Solution: Hybrid Fanout Approach
For Regular Users (< 1M followers):
- Fanout-on-Write (Push Model): Pre-generate feeds when posts are created
- When user posts, push to all followers' feed caches
- Pros: Fast feed loading (< 100ms)
- Cons: High write amplification, storage cost
For Celebrity Users (> 1M followers):
- Fanout-on-Read (Pull Model): Generate feed when user requests
- Query celebrity posts in real-time and merge with pre-generated feed
- Pros: Lower storage cost, no write amplification
- Cons: Higher latency for feed generation
Implementation:
def generate_feed(user_id):
# Get pre-computed feed from cache
regular_posts = redis.get(f"feed:{user_id}")
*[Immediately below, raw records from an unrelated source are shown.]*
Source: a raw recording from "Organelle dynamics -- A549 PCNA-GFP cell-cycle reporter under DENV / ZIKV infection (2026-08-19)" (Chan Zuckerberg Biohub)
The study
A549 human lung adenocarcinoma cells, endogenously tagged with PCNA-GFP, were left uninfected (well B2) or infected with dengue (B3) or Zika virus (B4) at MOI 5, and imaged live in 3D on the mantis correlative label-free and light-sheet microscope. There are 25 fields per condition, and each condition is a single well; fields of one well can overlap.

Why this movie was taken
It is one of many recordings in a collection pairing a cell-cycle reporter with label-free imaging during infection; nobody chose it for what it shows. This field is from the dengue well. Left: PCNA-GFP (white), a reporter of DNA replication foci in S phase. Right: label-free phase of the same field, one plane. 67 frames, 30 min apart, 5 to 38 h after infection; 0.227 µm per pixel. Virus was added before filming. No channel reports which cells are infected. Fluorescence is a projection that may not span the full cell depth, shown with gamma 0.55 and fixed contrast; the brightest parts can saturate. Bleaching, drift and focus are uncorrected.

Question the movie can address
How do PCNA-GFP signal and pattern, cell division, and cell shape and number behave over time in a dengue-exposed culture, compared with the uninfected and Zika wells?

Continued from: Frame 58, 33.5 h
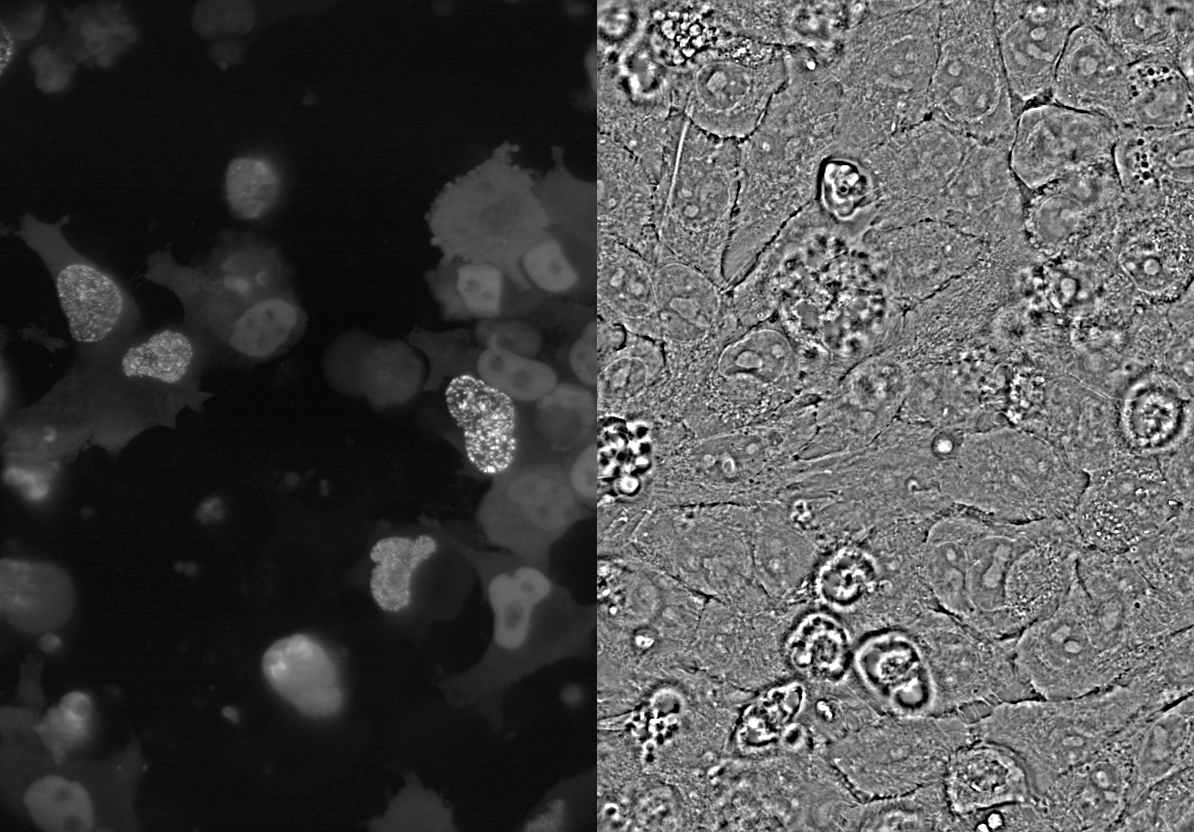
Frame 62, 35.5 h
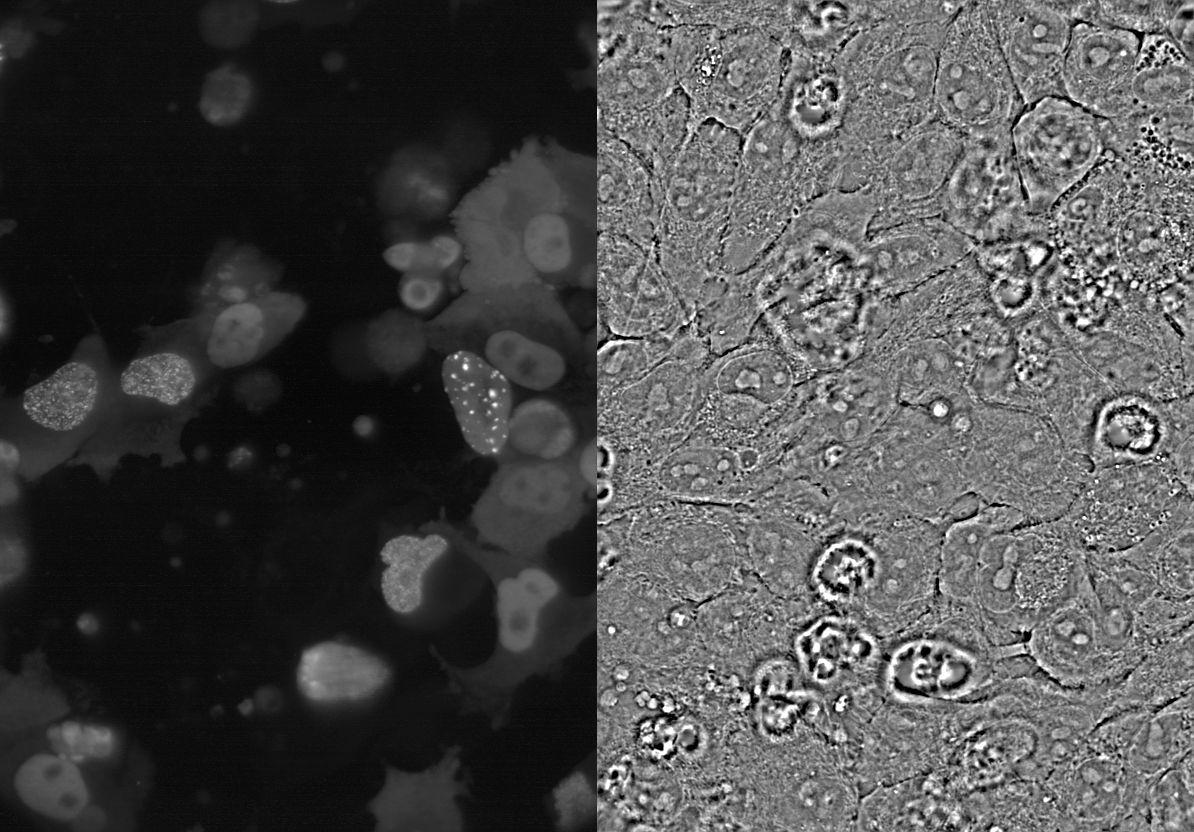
The large oval nucleus is nearing the end of genome replication. Its PCNA gathers from many coarse foci into fewer large ones by 34.5 to 35.0 h, and by 35.5 h only sparse, bright dots remain on a smoother nucleoplasm. Most clamps have probably come off finished DNA, leaving the last late-replicating regions. The two left-hand nuclei and the indented lower nucleus stay finely speckled. The lower one has now been in S phase for about 8 h without coarsening, so replication timing still varies widely between cells.

Near the spiky, spread product of the 27.0 h division, the small cell with a smooth, angular nucleus dies. Its nucleus is intact at 34.5 h, lost by 35.0 h, and replaced by several small, rounded PCNA-containing bodies, one ring-like, beside bright blebs in phase. This fragmentation suggests apoptosis rather than division.

The compact remains of the cell that collapsed by 24.5 h are still in view, bright and refractile. Dead bodies can therefore stay on the sheet for 11 h or more, so the number of rounded bodies at any moment overstates the current death rate. I confirm no new daughters, and infection remains unmarked.

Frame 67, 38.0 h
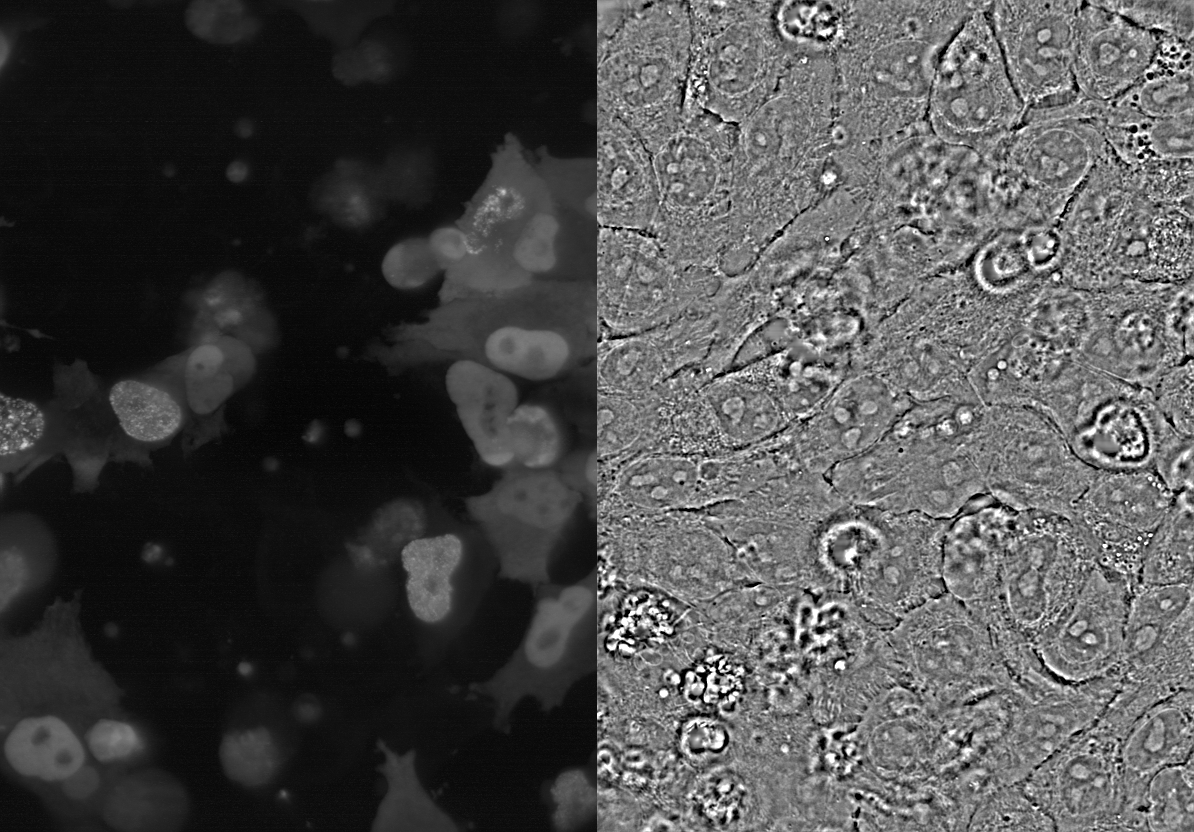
Replication ends cleanly in one cell while its neighbours keep dying. The large oval nucleus sheds its last late-S dots by 36.0 h and stays smooth and intact to 38.0 h, so it is probably in G2, though filming ends before any mitosis. The farther-left nucleus coarsens its foci, while the indented lower one stays finely speckled after at least 10 h of S phase.

The bright remains of the cell that collapsed by 24.5 h disappear between 36.0 and 36.5 h. A dim, blebbed mass and a faint sphere appear nearby, so the body either ruptured at last and lost its PCNA or drifted off the sheet. Two PCNA-poor cells at lower left become coarsely granular by 36.0 h, then contract into compact masses, also probably dying.

In the spread upper product of the 27.0 h division, irregular bright foci appear by 37.5 h beside a smooth nucleus that may belong to a neighbour. Its own nucleus loading PCNA for replication or repair, or overlying debris from the dead body touching it, could explain them.

The culture thus still replicates at 38 h amid recurrent death; attributing either to dengue requires the other wells and an infection marker.

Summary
In these A549 cells, PCNA clamps load onto replicating DNA as foci, return to the nucleoplasm when S phase ends, and fill the whole cell when the nuclear envelope breaks down in mitosis. From 5 to 16 h the sheet mostly cycled. Several nuclei coarsened and then lost their foci (8.0 to 12.0 h), G2 lasted about 1.5 to 3 h in the cells followed, and PCNA-expressing cells divided at 7.5 to 8.0 h, 11.5 to 12.0 h and 13.0 to 13.5 h, with PCNA back in daughter nuclei about 1 to 1.5 h later. One probable daughter entered S phase again at 18.5 h, about 6.5 h after its birth. One apoptotic-looking death occurred as early as 7.5 h, but deaths became frequent from 19.0 h. The giant, probably binucleate cell collapsed then, after at least 13.5 h of speckling, and a lobed nucleus condensed at 24.5 h as it finished S phase. Other cells blebbed, fragmented, or swelled and ruptured. PCNA-poor cells kept dividing amid these deaths (24.5 to 26.5 h). The last clear split, at 27.5 h, gave ruffled products without PCNA-enriched nuclei. Replication nevertheless continued: one nucleus finished S phase at 36.0 h and another was still speckled at 38.0 h.

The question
Partly. In this dengue-exposed field PCNA cycles throughout, divisions run to 27.5 h with none confirmed later, and dead bodies accumulate. Strongly granular or refractile texture, a rough index of blebbed and rounded bodies, rises from about 7% of the phase area before 11 h to about 18% after 32 h, with a step at 19 h. A second field of the dengue well goes from 4 to 23% and one Zika field from 3 to 11%, while three uninfected fields stay near 3% or below. PCNA-positive area falls from about 20 to 13% here and from about 9 to 3% in the Zika field, but shows no comparable loss in the uninfected fields. The excess death is therefore seen in the exposed wells and not in the uninfected one. This supports a viral effect, and flaviviruses can activate or inhibit apoptosis (PMC8024479), but does not prove one: each condition is one well, the uninfected fields look sparser, this field began higher, the index includes vesicle-packed living cells, and no marker shows infection. Bodies also persist, one for about 12 h after its collapse, and dim PCNA could reflect bleaching, focus or leakage. Late divisions were not compared between wells.

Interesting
1. Two slow replicators died: the giant cell during S phase, the lobed nucleus near its end, after about 16 h. Replication stress, polyploidy or infection could link slowness to death. Confidence is high for the events, low for a link. Track S-phase length against fate in all wells, with γH2AX, cleaved caspase-3 and dengue NS3 or E staining.

2. At least two nuclei crumpled while carrying foci, then reopened and stayed speckled (20.0 to 22.5 h; 28.0 to 31.0 h). Neighbours or cytoskeletal contraction may squeeze nuclei without stopping replication. Confidence is moderate. Image lamin and actin in 3D, inhibit myosin II, and pulse with EdU.

3. A PCNA-poor, vesicle-packed cell swelled into a vacuolated sphere (25.5 to 27.0 h) and apparently ruptured by 28.0 h, unlike the shrinking, blebbing deaths. This could be a lytic or vacuolating death. Confidence is moderate for swelling, low for mechanism. Test with a membrane-impermeant dye, an ER marker, caspase or necroptosis inhibitors, and viral antigen staining.

# Get celebrity posts in real-time
celebrity_following = get_celebrity_following(user_id)
celebrity_posts = get_recent_posts(celebrity_following, limit=10)
# Merge and rank
merged_feed = merge_and_rank(regular_posts, celebrity_posts)
return merged_feed[:20] # Return top 20
2. Image Storage and CDN Strategy
Challenge: Storing and serving petabytes of images globally with low latency.
Multi-tier Storage Strategy:
Tier 1: Hot Data (Recent posts, < 30 days)
- Store in multiple S3 regions with Cross-Region Replication
- Cached in CloudFront CDN with 24-hour TTL
- Image formats: Original, 1080p, 720p, 480p, thumbnail (150px)
Tier 2: Warm Data (30 days - 1 year)
- S3 Standard-IA (Infrequent Access)
- CDN cache on demand
Tier 3: Cold Data (> 1 year)
- S3 Glacier for cost optimization
- Longer retrieval time acceptable for old content
Image Processing Pipeline:
Upload → [Lambda] → [Resize/Compress] → [S3 Multi-format] → [CDN Distribution]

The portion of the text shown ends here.